|Year : 2019 | Volume
| Issue : 4 | Page : 144-149
Mathematical simulations for studying the effectiveness of HTO removal mechanism from spent fuel storage bay and estimating the environmental releases
Lokesh Kumar1, Rajendrakumar B Oza2, Ranjit Sharma1, Rayroath K Gopalakrishnan1
1 Health Physics Division, Bhabha Atomic Research Centre, Mumbai, Maharashtra, India
2 Radiation Safety System Division, Bhabha Atomic Research Centre, Mumbai, Maharashtra, India
|Date of Submission||29-Aug-2019|
|Date of Acceptance||09-Oct-2019|
|Date of Web Publication||27-Jan-2020|
Mr. Lokesh Kumar
Health Physics Division, Bhabha Atomic Research Centre, Mumbai - 400 085, Maharashtra
Source of Support: None, Conflict of Interest: None
The diffusion of tritiated water (HTO) vapor from the spent fuel storage bay to the spent fuel storage building (SFSB) may lead to internal exposure to occupational workers. In order to reduce this internal exposure, air curtains are provided over the spent fuel storage bay to effectively remove HTO diffusing from spent fuel storage bay to SFSB. The radiation doses to the occupational workers are controlled well below the permissible level by monitoring the air concentration of HTO in the SFSB area. In the present study, it is brought out that few additional monitoring of air concentration of HTO above the spent fuel storage bay can give useful information about the effectiveness of air curtains in the removal of HTO and the estimation of environmental releases of HTO. A three-dimensional advection-diffusion-based model is developed to demonstrate the effectiveness of air curtains in the removal of HTO and for the estimation of environmental releases of HTO, utilizing these additional measurements. The study showed that air curtains are an effective mechanism to reduce the air concentration of HTO in SFSB and remove almost 50% of HTO activity using only around 24% of the ventilation air supplied to the SFSB. The environmental release rate of HTO estimated in this study was in good agreement with the measured release rate. The methodology developed here can also be utilized to carry out parametric studies to see the impact of changes in the parameters related with air curtains in the removal of HTO, thus for better designing of air curtains.
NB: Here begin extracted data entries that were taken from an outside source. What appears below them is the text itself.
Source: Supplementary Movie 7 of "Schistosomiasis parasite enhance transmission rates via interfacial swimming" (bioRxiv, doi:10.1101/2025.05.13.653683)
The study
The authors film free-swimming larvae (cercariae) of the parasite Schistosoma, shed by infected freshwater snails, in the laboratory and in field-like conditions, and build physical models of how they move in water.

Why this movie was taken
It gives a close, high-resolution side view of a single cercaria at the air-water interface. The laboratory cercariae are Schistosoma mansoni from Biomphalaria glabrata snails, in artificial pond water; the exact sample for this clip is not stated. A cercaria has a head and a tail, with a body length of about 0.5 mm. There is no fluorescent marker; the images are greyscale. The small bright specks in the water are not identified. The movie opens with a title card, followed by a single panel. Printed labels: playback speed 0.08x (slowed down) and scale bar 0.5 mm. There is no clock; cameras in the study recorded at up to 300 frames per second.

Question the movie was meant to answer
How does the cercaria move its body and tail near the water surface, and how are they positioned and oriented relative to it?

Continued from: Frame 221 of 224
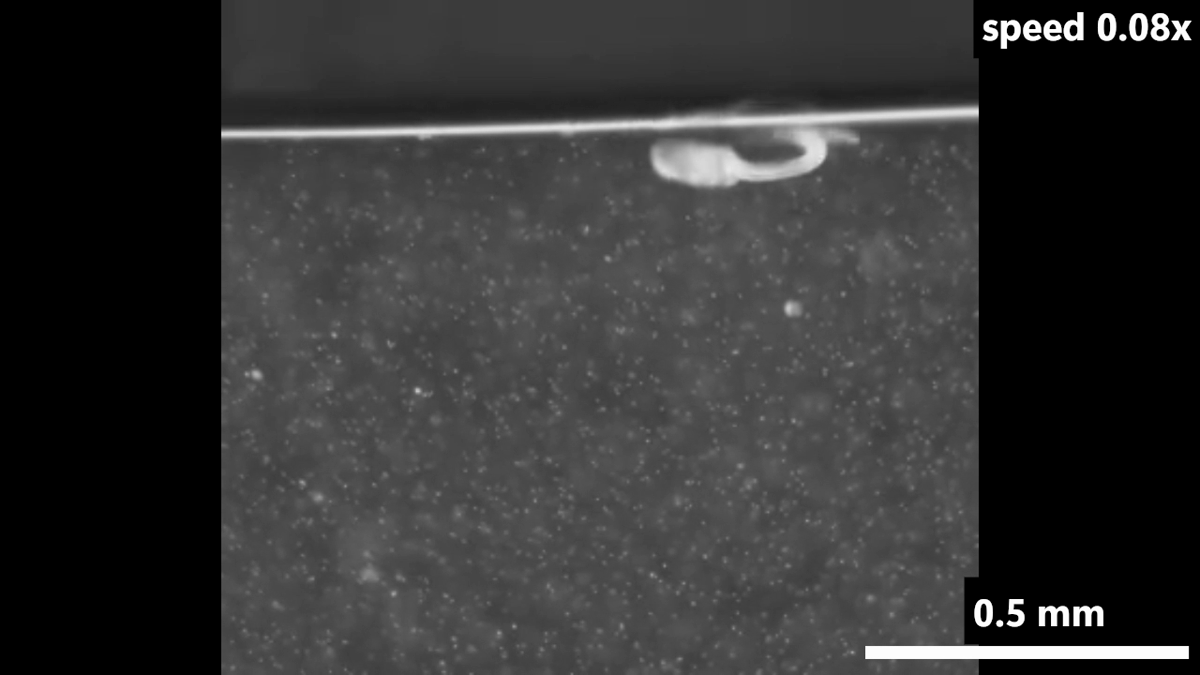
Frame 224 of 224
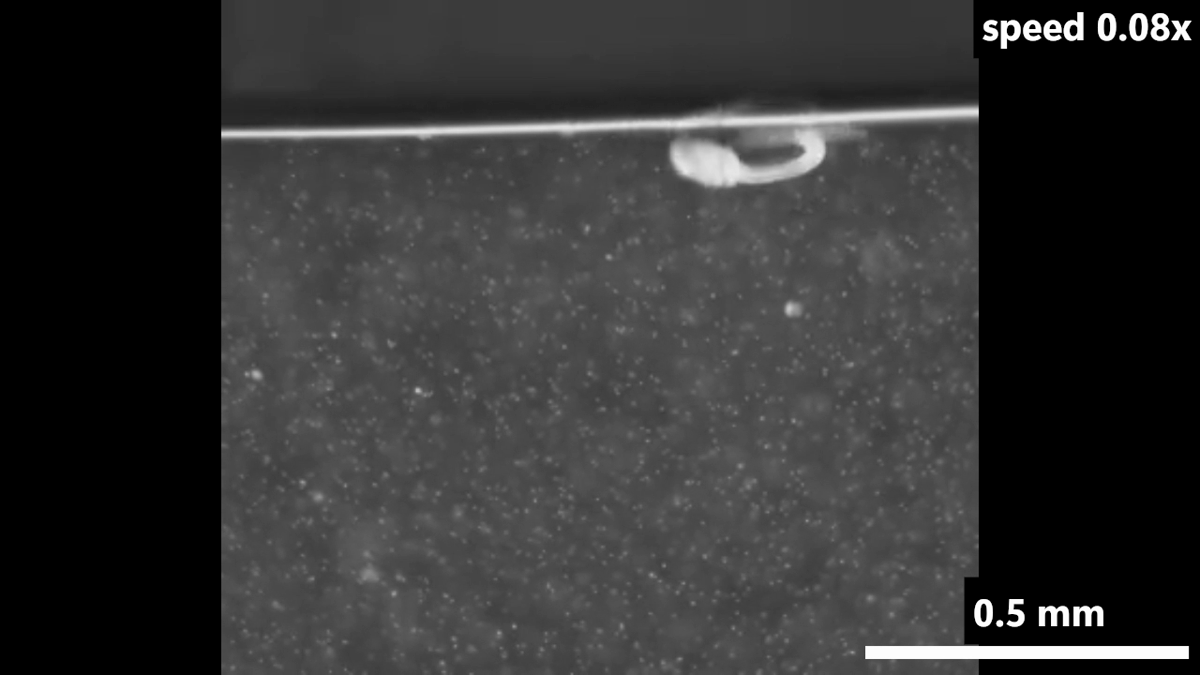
The cercaria reaches the end of its bend toward the surface, and the stroke now folds the head more than it hauls the body. Over about 7 ms (assuming 300 images per second), the head's front advances roughly 0.03 mm tailward and tips up, still just submerged, while the head-tail junction and the hook's outer edge barely move. The head's visible length falls about 20%. Tilt explains part of this; turning or body-wall contraction probably accounts for the rest.

The headward furca, probably the blurred streak beneath the interface, now extends further toward the head, while its partner still points away. Both are thus spread when the tail's pull is nearly spent, as the drag-anchor idea expects.

The movie ends before the tail reopens. Since the larva beats throughout the followed sequence, this clip gives no support to my opening idea that it rests at the surface to save fuel; it shows tail-first swimming beneath the interface, with the head behind.

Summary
The cercaria swims tail-first just beneath the air-water interface, with its head trailing. Its tail bends into a hook toward the surface, opens, swings through the opposite half-stroke, and reaches forward again. Opposing longitudinal muscles probably drive this. In each half-stroke the tail draws the head forward while the furcae are spread or crosswise and the tail end slips little. The tail end then slides ahead as the stem straightens, with the furcae probably folded. The head's front gives back about 0.055 mm, more than half of its gain, but much of that is the head lengthening in view; the head-tail junction loses only about 0.035 mm.

The whole posture repeats about every 29 frames. Every sixth frame is a repeat, so a beat is 24 distinct images, or about 12.5 beats per second if the camera took 300 images per second. The larva advances nearly 0.1 mm per beat, about 1.2 mm per second on the same assumption. The beat is probably partly out of plane, and I saw no rest.

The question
The movie answers this partly: clearly for posture and direction, less so for mechanism. The larva lies roughly along the interface, tail leading and head within about 0.12 mm of the surface. The far tail curves up to or near the interface and slides along it. The head is usually submerged, nearly level when the tail is extended (frame 159), and tips up, sometimes touching or almost touching, late in hooks and early in recoil (frames 112, 168). Frames 102-116 and 131-144 show hauling then reaching; frames 173-186 and 201-214 show the opposite half-stroke. One side view cannot resolve out-of-plane bending, establish true attachment, or show how the surface affects speed.

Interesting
First, the furcae spread, or cross the stem as a clear T (frames 89, 118, 147, 176), during hauling, and narrow to one leading taper during reaching. This could be a drag ratchet, although folding starts after the slide begins. I am fairly confident of the pattern, less of its cause. Trimming furcae, or tracking flow around them, would test it.

Second, each beat hauls the head twice: once with the surface-facing hook and once with a foreshortened, probably out-of-plane bend. The two look different, yet each carries the head-tail junction a similar net distance, about 0.05 mm, so the nearby surface does not visibly make one half-stroke useless. Synchronized side and top views, near and far from the surface, would show whether the strokes truly differ.

Third, the head's visible length falls from nearly 0.18 to about 0.1 mm and recovers twice per beat. It may be turning, or its body wall may contract with the tail, suggesting shared neural timing. Turning seems likelier, since its ridges appear before it shortens and it re-lengthens without thinning (frame 216). Two-view imaging would measure true length; muscle calcium imaging, if feasible, could reveal coordination.

Keywords: Advection-diffusion, air curtains, modeling, spent fuel storage bay, tritiated water
|How to cite this article:|
Kumar L, Oza RB, Sharma R, Gopalakrishnan RK. Mathematical simulations for studying the effectiveness of HTO removal mechanism from spent fuel storage bay and estimating the environmental releases. Radiat Prot Environ 2019;42:144-9
|How to cite this URL:|
Kumar L, Oza RB, Sharma R, Gopalakrishnan RK. Mathematical simulations for studying the effectiveness of HTO removal mechanism from spent fuel storage bay and estimating the environmental releases. Radiat Prot Environ [serial online] 2019 [cited 2021 Apr 13];42:144-9. Available from: https://www.rpe.org.in/text.asp?2019/42/4/144/276920
| Introduction|| |
The main source of tritium in heavy water moderated and cooled nuclear reactor is the neutron capture by the deuterium. Tritium is also produced in fuel as the product of ternary fission. It rapidly converts into tritiated water (HTO) when it comes to the environment. Since HTO vapor is easily absorbed by the human body through skin and inhalation, it results in internal radiation exposure.
The tritium concentration starts increasing in the primary coolant and moderator system, where heavy water is exposed to neutrons during reactor operation for a long period. The spent fuel contains traces of heavy water, which results in tritium contamination of the spent fuel storage bay water. The HTO vapor from the spent fuel storage bay has the potential for the internal radiation dose to occupational workers in the building. In order to reduce the tritium exposure to the occupational workers, air curtains are provided above the spent fuel storage bay to remove the HTO diffusing from the spent fuel storage bay to spent fuel storage building (SFSB). The regular monitoring of HTO concentration in SFSB helps in controlling the radiation dose to the occupational workers well below the permissible level. Additional measurements of HTO concentration above the spent fuel storage bay, and by simulations, one can provide useful information about the effectiveness of the air curtains as well as the estimation of the environmental release rate of HTO. For this, few additional measurements over the spent fuel storage bay were carried out, and a three-dimensional advection-diffusion-based model was developed using the finite-difference method. The results of this study are summarized in this paper.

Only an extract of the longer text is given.